К счастью, Пучинелли был на дежурстве, сидел в "Скорой", хотя я скорее всего передал известие прямо подслушивающему устройству.

– Она дома, – кратко сообщил я. – Я на вилле. Она наверху.

– Алисия? – в голосе его звучало недоверие, облегчение, смешанное с подозрением.

– Собственной персоной. Ее напичкали снотворным, но она цела и невредима. Не торопись, она скорее всего еще несколько часов проспит. Как ваша осада?

– Эндрю! – он начал злиться.

– Что происходит?

– Ты приедешь сам?

Короткая пауза. Он как-то сказал мне, что я всегда облекаю предложение в форму вопроса. Думаю, он прав. Внушить мысль, найти решение. Он знал, что телефон прослушивается – сам приказал это сделать – и каждое слово записывается. Он мог догадаться, что у меня есть что сказать ему с глазу на глаз.

– Хорошо, – сказал он. – Приеду.

– У тебя теперь, естественно, появился хороший рычаг, чтобы выковырнуть из квартиры тех двух бандитов, правда? И... м-м-м... когда заберешь выкуп, не привезешь ли ты его прямо сюда? Деньги, конечно же, принадлежат синьору Ченчи.

– Конечно, – сухо отрезал он. – Но это не мне решать.

– Мгм... Ладно. Я, естественно, заснял все банкноты.

Молчание.

– А ты знаешь, что ты сволочь?

– Ну, понимаешь ли, и прежде вещи пропадали из полицейского хранилища.

– Ты оскорбляешь карабинеров! – воскликнул он в искреннем негодовании.

– Ни в коем разе. Полицейские участки – это тебе не банки. Я уверен, что карабинеры были бы рады отделаться от ответственности за охрану таких больших денег.

– Это вещественное доказательство.

– Остальные похитители, между прочим, до сих пор гуляют на свободе и, несомненно, все еще хотят денег. Деньги можно спрятать от них, официально опечатав и поместив в банк по выбору синьора Ченчи.

Молчание.

– Возможно, я сумею это устроить, – жестко, еще не отойдя от обиды, ответил он. – Вне всякого сомнения, мы увидимся на вилле.
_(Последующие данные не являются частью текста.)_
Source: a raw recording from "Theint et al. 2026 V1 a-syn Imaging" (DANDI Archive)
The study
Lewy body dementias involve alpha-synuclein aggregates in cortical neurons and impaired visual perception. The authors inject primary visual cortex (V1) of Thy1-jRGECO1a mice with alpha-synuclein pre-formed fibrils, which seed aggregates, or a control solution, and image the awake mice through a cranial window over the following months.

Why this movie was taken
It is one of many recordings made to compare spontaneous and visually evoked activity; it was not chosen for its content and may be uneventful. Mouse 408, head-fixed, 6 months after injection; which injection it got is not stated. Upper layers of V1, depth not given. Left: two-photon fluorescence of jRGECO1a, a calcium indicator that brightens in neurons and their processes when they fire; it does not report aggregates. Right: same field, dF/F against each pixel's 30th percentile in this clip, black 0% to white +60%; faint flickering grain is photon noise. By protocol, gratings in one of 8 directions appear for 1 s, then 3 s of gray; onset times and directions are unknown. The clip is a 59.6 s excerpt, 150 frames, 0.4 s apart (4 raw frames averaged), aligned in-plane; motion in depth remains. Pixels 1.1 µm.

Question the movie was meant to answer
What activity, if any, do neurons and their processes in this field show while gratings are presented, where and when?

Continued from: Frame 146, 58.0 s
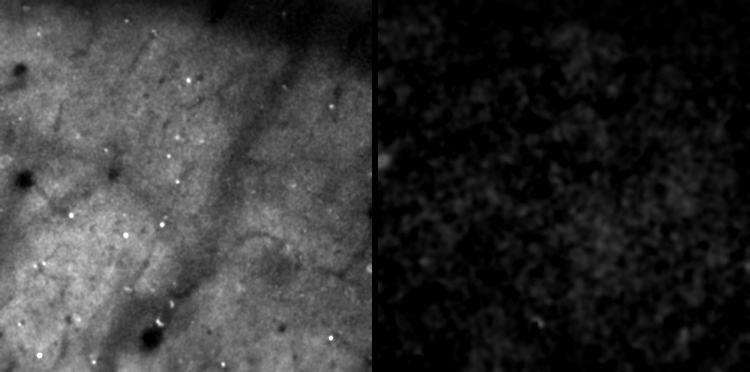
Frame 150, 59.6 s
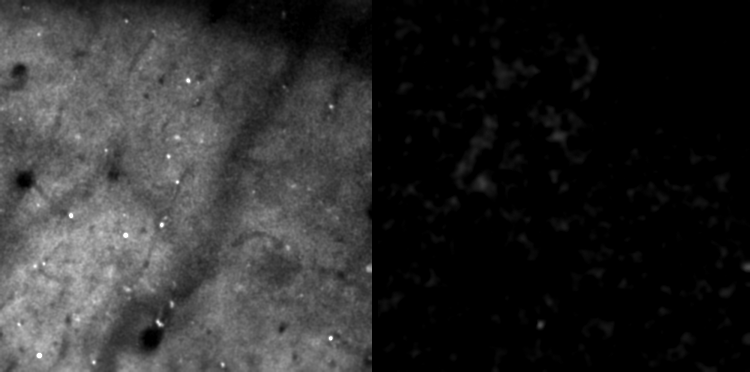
The weak shared rise in the neuropil fades, and the superficial V1 network ends the clip almost quiet. Diffuse dF/F persists at 58.4 s, mainly right of the vessel shadow, breaks up by 58.8 s and nearly vanishes by 59.2 s, consistent with falling input and calcium clearance. The left-edge soma dims with it and is gone by 58.8 s.

As the field dims, a short elongated source lights up beside the left vessel's thin capillary at 58.8 s, to nearly 50%, and is gone by 59.2 s. This is probably a local dendritic or axonal transient, although a structure briefly crossing focus is possible. At 59.6 s faint curved patches appear in the upper-left neuropil, and the spot beside the upper shadow returns weakly, close to 12 s after 47.6 s. The spot by the lower vessel still matches a punctum.

The large vessel's shadow is again widest at 59.6 s, as it has been late in every 4 s block of the clip. A vessel rhythm this regular, with small neural sources sharing its period, is best explained by the gratings, while the shared neuropil rises and the somatic bursts stay irregular.

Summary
Superficial V1 here holds a dense felt of pyramidal dendrites and axons, with a few somata at the edge of the plane. Spikes and synaptic input raise their calcium, which jRGECO1a reports. The neuropil alternated between near silence and shared rises of a few to about 12% dF/F, clearest at 0.4-0.8, 6.0, 7.6, 10.4-10.8, 16.0, 17.6-18.0, 19.6, 24.4, 31.6, 38.4 and 48.0 s, with weaker ones at 44.4-45.2 and 53.6 s. It was quietest at 20.4, 27.2-28.0 and 40.4-41.2 s. Bright puncta did not brighten with these rises, which rules out laser or gain changes, and depth motion was too small to explain most of them.

Three ring-shaped somata about 12 µm across fired in brief bursts: one at the left edge at 6.0, 24.4-26.0, 38.8-39.2 and 57.6 s, one in the upper-middle neuropil at 5.2 and 44.4-44.8 s, and one near the right edge at 14.0 and, more weakly, 49.2 s. Their surroundings stayed in focus. Other local transients, at 10.8, 45.2 (star-shaped) and 58.8 s, were probably dendrites or axons.

The large vessel's shadow widened and narrowed every 4 s, widest late in each 4 s block counted from the start of the clip.

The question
The movie answers much of it. Activity consisted of shared neuropil rises, sparse somatic bursts and small local transients, at the times and places above. Part of the tissue followed the stimulus period: the vessel shadow's strongest rhythm was exactly 4 s, and 25 of the 100 most active small sites had 4 s as their dominant period. Other grating recordings of this mouse show the same excess (36 and 44 of 100); a spontaneous recording from another mouse does not (5 of 100). The 4 s rhythm is therefore probably grating-driven. In awake mice 1 s of sensory stimulation is enough to dilate penetrating arterioles [PMC9780254], so functional hyperemia is the likely vessel response.

The large shared rises and the somatic bursts kept no clear 4 s rhythm and fit spontaneous activity or arousal at least as well. Direction tuning and true latencies cannot be read without onset times and directions. One animal with unstated injection says nothing about alpha-synuclein.

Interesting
1. A spot left of the lower vessel was active near 8.0, 16.0-16.8, 19.6, 24.4, 28.4, 32.0, 48.4 and 52.4 s, and one beside the upper shadow near 7.6, 11.6, 19.2, 31.2, 42.8, 47.6 and 59.6 s. They could be direction-selective dendrites or small somata that skip non-preferred gratings. Confidence in the 4 s timing is fairly high; in direction tuning, low, and vessel movement beside them is not fully excluded. Test by sorting their responses by direction and comparing with gray-only periods.

2. The vessel shadow reached its maximum in the last 1.2 s or first frame of every 4 s block. This could be dilation of a pial vessel after each grating, or a small stimulus-locked brain movement. Confidence is high in the rhythm, moderate in dilation. Test with a plasma dye, and ask whether fibril-injected mice lose the coupling.

3. Many bright puncta held their positions from 0 to 59.6 s. jRGECO1a accumulates in lysosomes in Thy1 lines [PMC6181368], so they may be such deposits, or lipofuscin. Confidence is high that most are stable, low on identity. Test with LAMP1 and phospho-synuclein staining and spectral imaging, in both injection groups.

Я со скорбной улыбкой положил трубку. Самому-то Пучинелли я доверял, но это не значит, что я автоматически доверяю всем стражам порядка. Особенно в южноамериканских странах – я там несколько раз работал. Там похитители регулярно дают взятки или угрожают полицейским, чтобы те смотрели не туда, куда нужно. Это почти повсеместный обычай. У похитителей нет угрызений совести, они редко бывают милосердны, и многим полицейским приходится выбирать между долгом и безопасностью своих жен и детей.

Не прошло и десяти минут, как Пучинелли перезвонил.

– Я звоню сказать, что тут кое-что продвинулось. Приезжай, если хочешь. Подъезжай на ту улицу с западной стороны, отсюда. Я уверен, что ты понимаешь.

– Спасибо.

Мои партнеры этого не одобрили бы, но я поехал. Я изучал много случаев осад и бывал на лекциях, которые вели люди, участвовавшие в них, но никогда не видел всего своими глазами. Слишком удачный случай, чтобы упустить его. Я переоделся и превратился из шофера-испанца в неприметного зеваку, занял у Ченчи семейный автомобиль и с рекордной скоростью очутился на той болонской улице.